*** DATASET EXTRACT Section Begins ***

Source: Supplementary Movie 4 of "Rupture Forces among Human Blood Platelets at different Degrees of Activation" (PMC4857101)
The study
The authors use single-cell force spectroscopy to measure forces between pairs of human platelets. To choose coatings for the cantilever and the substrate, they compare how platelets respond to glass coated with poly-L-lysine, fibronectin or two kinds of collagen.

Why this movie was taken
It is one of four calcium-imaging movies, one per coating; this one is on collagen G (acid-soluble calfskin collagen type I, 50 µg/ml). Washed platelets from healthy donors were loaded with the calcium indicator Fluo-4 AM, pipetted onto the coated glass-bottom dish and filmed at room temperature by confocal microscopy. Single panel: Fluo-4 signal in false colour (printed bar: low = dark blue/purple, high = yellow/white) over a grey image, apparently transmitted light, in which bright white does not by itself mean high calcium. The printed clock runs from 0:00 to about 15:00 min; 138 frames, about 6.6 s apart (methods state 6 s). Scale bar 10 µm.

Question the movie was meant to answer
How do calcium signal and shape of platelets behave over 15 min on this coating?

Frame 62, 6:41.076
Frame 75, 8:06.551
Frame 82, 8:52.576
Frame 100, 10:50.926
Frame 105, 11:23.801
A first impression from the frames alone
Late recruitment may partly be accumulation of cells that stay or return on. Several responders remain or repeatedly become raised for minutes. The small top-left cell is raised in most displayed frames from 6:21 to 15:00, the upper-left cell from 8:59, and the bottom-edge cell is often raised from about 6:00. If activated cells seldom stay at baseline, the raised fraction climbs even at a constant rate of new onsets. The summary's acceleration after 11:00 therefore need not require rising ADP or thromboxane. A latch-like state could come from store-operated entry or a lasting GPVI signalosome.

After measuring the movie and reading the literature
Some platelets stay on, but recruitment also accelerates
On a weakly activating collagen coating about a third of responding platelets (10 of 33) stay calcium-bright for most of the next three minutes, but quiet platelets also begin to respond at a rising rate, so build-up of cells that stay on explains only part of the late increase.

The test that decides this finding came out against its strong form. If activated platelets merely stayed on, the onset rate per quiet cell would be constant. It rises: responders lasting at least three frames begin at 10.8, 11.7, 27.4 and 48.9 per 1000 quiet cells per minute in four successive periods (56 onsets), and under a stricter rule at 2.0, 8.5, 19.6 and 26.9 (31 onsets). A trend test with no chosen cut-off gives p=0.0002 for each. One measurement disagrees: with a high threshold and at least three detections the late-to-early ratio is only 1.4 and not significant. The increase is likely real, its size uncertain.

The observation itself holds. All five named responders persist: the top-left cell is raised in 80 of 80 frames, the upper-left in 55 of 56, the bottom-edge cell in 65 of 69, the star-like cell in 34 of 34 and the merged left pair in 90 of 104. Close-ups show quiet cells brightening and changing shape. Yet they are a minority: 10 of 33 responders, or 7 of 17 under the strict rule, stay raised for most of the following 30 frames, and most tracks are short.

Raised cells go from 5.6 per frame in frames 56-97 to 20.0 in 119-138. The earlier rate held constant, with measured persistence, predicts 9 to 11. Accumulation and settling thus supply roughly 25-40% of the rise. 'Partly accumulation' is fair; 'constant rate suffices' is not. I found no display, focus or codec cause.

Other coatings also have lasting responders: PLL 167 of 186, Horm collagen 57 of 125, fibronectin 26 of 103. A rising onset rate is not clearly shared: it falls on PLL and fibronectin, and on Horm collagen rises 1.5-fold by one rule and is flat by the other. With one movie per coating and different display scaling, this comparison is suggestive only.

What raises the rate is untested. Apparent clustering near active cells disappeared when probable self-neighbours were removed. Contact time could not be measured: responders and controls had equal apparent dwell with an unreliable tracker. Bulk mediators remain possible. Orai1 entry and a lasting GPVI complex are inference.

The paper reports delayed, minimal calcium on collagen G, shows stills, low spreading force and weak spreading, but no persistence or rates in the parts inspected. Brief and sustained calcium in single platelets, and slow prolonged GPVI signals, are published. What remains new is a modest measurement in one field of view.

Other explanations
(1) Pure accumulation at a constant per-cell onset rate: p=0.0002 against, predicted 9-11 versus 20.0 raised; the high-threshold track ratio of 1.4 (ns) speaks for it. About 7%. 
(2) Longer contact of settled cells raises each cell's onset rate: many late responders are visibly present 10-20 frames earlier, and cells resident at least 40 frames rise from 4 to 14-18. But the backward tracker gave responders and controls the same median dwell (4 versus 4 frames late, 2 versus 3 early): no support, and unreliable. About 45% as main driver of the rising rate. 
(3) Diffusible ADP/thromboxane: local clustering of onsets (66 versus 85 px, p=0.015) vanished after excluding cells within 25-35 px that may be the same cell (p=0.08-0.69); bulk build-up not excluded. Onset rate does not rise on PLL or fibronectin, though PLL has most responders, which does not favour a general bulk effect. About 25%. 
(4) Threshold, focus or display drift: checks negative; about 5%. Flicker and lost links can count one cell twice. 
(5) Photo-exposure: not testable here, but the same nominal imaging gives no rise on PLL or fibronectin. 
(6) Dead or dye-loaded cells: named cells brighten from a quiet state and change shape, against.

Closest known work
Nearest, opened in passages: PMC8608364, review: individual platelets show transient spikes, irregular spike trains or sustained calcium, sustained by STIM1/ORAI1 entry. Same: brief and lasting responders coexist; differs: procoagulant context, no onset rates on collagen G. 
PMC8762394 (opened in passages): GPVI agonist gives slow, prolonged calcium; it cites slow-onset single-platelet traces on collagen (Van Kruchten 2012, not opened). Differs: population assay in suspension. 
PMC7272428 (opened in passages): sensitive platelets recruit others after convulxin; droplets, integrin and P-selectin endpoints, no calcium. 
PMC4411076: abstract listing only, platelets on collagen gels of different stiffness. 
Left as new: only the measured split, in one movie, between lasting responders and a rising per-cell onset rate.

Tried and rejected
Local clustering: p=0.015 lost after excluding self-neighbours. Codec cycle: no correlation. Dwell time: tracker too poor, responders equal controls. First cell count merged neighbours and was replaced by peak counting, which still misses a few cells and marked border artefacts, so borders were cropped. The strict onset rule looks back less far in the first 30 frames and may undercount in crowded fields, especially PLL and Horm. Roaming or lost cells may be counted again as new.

*** DATASET EXTRACT Section Ends ***
*** DATASET EXTRACT Section Begins ***

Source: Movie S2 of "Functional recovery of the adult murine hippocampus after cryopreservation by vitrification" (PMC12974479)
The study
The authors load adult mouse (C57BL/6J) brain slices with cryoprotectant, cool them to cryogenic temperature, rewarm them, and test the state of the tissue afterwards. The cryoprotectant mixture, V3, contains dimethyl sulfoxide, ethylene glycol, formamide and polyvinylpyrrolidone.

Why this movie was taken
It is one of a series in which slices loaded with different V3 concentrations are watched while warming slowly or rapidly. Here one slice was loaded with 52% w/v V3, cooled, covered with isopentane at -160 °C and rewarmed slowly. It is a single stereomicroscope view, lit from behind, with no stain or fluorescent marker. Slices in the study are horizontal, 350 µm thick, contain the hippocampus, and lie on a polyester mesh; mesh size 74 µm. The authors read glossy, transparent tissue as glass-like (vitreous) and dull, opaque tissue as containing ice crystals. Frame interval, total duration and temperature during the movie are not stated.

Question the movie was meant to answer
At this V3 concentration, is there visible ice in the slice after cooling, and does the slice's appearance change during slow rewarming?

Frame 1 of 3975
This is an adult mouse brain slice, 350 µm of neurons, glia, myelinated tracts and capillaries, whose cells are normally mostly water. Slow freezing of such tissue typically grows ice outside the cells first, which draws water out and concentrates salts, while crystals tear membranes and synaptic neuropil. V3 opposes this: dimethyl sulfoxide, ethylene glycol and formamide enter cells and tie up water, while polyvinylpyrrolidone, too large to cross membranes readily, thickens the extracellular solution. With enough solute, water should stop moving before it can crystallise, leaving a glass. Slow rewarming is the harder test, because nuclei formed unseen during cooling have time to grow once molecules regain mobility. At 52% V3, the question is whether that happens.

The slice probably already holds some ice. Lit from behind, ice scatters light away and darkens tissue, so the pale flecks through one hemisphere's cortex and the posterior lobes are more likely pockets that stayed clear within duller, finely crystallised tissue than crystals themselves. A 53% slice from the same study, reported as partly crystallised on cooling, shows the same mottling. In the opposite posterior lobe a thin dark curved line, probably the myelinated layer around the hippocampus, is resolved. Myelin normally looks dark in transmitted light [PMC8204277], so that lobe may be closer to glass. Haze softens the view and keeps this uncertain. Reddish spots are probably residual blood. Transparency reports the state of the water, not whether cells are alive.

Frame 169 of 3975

*** DATASET EXTRACT Section Ends ***

**WHAT IS NEEDED**
Please copy, exactly and with nothing else, the lines above beginning at the line that has "Frame 1 of 3975" and ending with the line that has "Frame 169 of 3975".

**WRITTEN RESPONSE**
Frame 1 of 3975
This is an adult mouse brain slice, 350 µm of neurons, glia, myelinated tracts and capillaries, whose cells are normally mostly water. Slow freezing of such tissue typically grows ice outside the cells first, which draws water out and concentrates salts, while crystals tear membranes and synaptic neuropil. V3 opposes this: dimethyl sulfoxide, ethylene glycol and formamide enter cells and tie up water, while polyvinylpyrrolidone, too large to cross membranes readily, thickens the extracellular solution. With enough solute, water should stop moving before it can crystallise, leaving a glass. Slow rewarming is the harder test, because nuclei formed unseen during cooling have time to grow once molecules regain mobility. At 52% V3, the question is whether that happens.

The slice probably already holds some ice. Lit from behind, ice scatters light away and darkens tissue, so the pale flecks through one hemisphere's cortex and the posterior lobes are more likely pockets that stayed clear within duller, finely crystallised tissue than crystals themselves. A 53% slice from the same study, reported as partly crystallised on cooling, shows the same mottling. In the opposite posterior lobe a thin dark curved line, probably the myelinated layer around the hippocampus, is resolved. Myelin normally looks dark in transmitted light [PMC8204277], so that lobe may be closer to glass. Haze softens the view and keeps this uncertain. Reddish spots are probably residual blood. Transparency reports the state of the water, not whether cells are alive.

Frame 169 of 3975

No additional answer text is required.